**Problem to solve:**
Copy out the lines of the material that include the string "study".

**Source data:**
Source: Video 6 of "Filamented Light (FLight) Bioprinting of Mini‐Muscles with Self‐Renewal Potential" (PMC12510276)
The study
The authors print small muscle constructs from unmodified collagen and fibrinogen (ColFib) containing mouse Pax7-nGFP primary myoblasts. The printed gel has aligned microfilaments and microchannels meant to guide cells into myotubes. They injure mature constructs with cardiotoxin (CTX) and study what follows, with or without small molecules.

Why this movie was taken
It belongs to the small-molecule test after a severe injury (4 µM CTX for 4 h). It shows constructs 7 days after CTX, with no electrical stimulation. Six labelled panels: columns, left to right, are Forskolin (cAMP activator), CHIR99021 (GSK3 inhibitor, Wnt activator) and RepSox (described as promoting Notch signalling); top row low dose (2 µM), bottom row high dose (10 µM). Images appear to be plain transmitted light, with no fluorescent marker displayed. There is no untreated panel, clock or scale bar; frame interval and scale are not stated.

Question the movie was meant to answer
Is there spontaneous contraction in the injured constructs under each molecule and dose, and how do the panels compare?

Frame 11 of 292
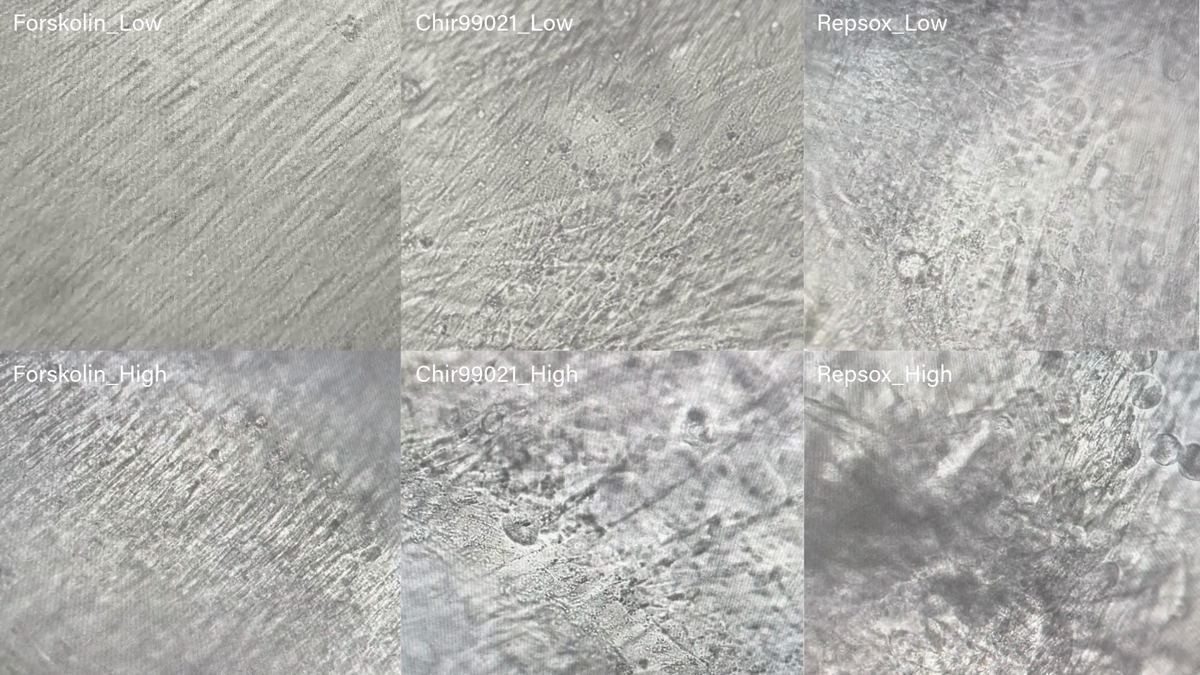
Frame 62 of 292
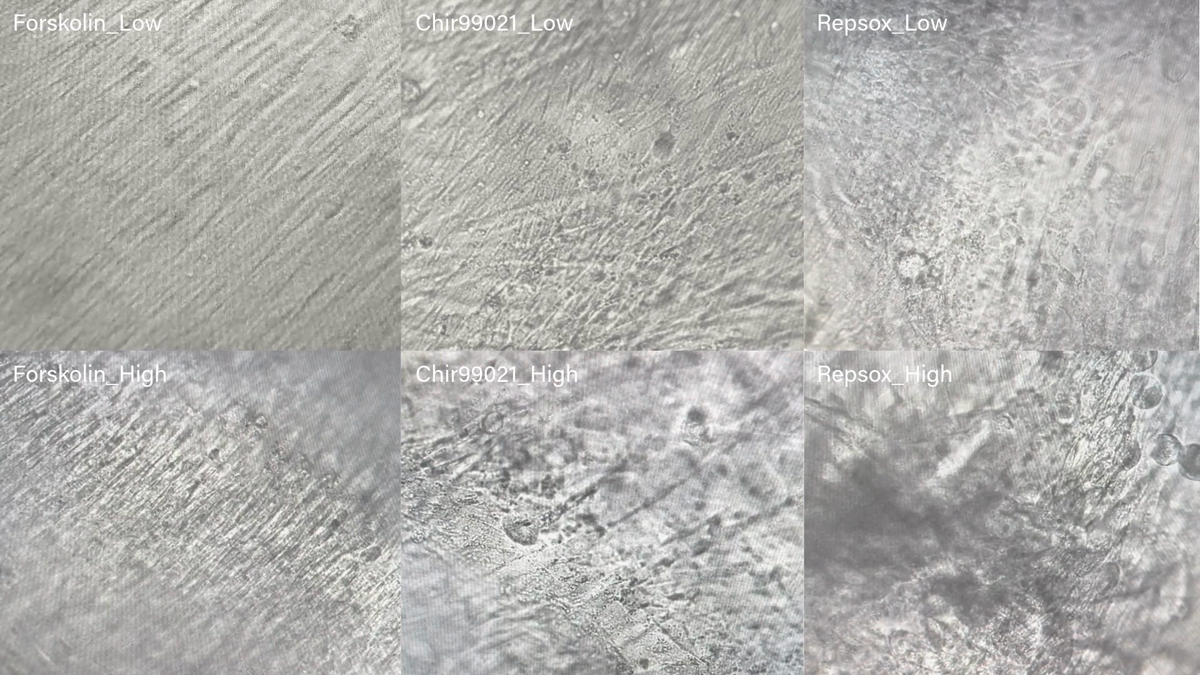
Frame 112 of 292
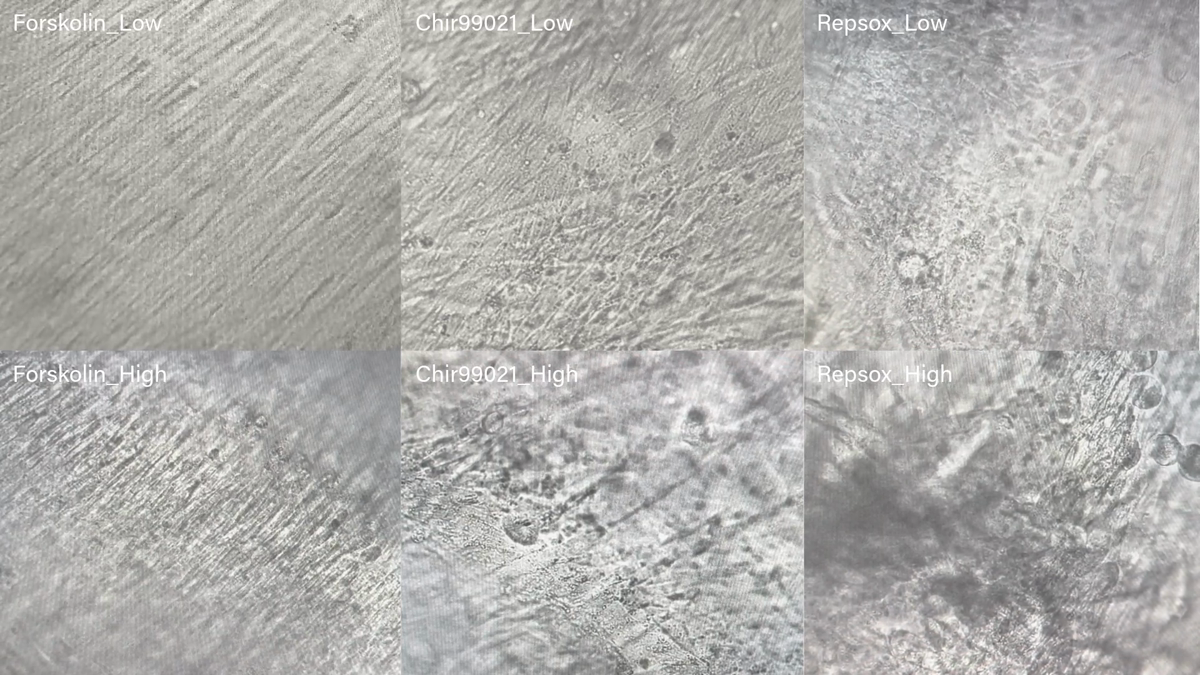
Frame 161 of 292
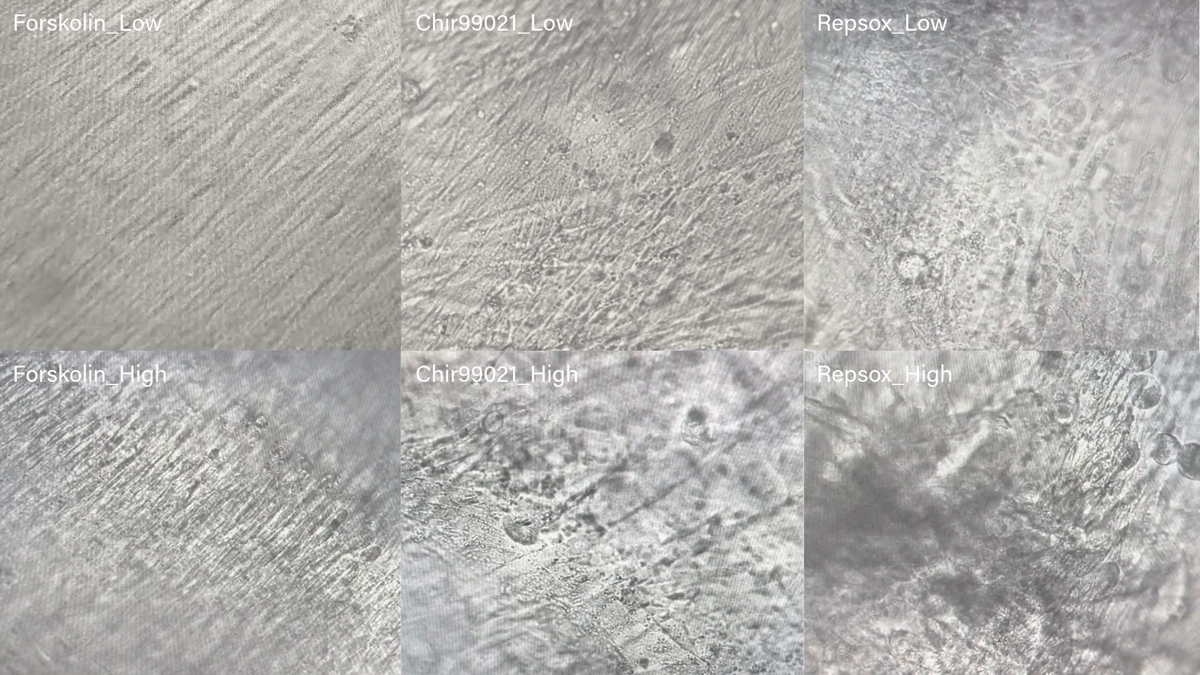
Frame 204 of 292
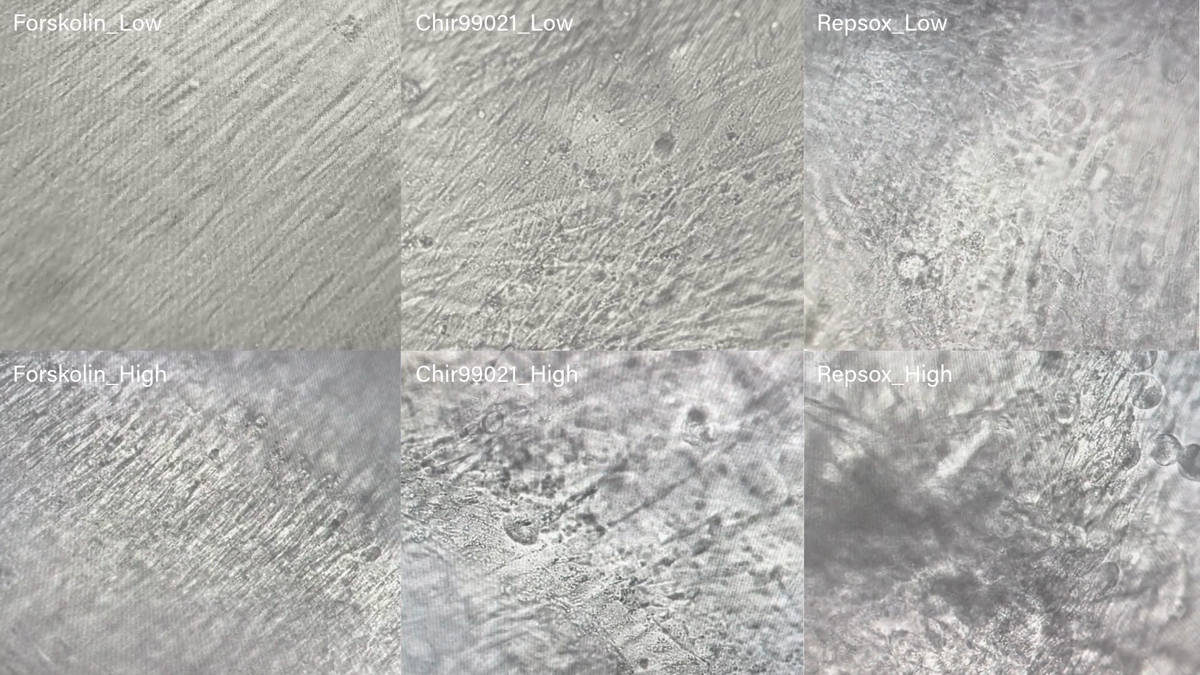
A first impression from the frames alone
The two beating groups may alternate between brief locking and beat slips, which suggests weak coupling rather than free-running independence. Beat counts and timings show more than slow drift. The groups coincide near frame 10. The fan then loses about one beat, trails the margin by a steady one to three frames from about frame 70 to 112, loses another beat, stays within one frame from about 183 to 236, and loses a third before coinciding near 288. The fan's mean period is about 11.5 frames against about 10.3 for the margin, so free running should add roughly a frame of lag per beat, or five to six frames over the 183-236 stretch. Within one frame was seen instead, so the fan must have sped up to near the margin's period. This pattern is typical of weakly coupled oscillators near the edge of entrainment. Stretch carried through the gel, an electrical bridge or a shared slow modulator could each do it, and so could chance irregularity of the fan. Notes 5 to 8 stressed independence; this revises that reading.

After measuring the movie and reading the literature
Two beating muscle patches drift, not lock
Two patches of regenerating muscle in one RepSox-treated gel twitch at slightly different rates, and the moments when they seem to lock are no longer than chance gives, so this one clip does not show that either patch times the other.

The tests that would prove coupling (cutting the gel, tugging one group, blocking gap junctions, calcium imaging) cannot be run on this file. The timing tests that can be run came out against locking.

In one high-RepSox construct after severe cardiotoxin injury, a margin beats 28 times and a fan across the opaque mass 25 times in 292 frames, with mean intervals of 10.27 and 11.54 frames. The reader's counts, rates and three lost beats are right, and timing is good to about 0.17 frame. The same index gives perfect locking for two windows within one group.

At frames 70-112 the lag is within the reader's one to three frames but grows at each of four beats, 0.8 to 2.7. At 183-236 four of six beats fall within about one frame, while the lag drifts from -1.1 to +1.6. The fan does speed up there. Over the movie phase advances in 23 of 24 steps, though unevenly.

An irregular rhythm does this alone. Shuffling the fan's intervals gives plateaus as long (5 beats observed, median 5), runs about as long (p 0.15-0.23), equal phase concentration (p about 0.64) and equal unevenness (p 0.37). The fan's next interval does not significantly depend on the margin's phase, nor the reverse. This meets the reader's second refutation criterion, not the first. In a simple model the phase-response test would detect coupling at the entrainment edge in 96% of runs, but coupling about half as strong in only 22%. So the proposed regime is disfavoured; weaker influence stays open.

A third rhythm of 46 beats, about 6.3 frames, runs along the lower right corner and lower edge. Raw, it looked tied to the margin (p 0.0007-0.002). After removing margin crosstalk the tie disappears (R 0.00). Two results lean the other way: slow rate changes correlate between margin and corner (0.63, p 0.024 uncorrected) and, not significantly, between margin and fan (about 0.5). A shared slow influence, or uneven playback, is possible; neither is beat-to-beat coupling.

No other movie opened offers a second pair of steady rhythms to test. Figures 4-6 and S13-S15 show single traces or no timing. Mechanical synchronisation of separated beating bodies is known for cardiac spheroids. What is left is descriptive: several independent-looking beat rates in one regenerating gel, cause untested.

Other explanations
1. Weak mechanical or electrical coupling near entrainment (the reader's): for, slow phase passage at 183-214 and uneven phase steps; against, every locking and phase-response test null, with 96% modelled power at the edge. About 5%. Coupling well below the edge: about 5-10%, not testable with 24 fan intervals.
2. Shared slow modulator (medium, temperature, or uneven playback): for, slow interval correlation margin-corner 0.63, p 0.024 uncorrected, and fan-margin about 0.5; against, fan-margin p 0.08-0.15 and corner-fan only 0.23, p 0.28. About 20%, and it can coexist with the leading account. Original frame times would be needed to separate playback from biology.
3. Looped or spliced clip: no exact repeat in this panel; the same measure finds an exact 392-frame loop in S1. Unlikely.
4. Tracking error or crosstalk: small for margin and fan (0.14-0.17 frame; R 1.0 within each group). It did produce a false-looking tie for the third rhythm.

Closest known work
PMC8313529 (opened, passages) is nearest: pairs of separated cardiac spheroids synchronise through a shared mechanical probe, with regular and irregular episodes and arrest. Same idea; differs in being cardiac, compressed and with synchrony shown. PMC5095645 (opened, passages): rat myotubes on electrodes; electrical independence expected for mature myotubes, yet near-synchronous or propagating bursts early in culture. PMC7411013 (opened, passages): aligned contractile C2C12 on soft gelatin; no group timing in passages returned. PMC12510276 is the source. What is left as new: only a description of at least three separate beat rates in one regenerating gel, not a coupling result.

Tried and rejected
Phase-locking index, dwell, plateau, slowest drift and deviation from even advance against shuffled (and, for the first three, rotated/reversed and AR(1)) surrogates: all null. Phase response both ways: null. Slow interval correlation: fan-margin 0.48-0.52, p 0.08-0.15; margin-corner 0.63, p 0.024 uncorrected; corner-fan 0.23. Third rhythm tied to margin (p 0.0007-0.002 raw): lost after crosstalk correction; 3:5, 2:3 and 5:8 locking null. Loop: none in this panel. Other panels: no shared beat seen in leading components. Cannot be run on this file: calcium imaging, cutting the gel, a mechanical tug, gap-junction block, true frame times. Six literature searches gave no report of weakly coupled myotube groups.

**Reply to the exercise:**
The study
The authors print small muscle constructs from unmodified collagen and fibrinogen (ColFib) containing mouse Pax7-nGFP primary myoblasts. The printed gel has aligned microfilaments and microchannels meant to guide cells into myotubes. They injure mature constructs with cardiotoxin (CTX) and study what follows, with or without small molecules.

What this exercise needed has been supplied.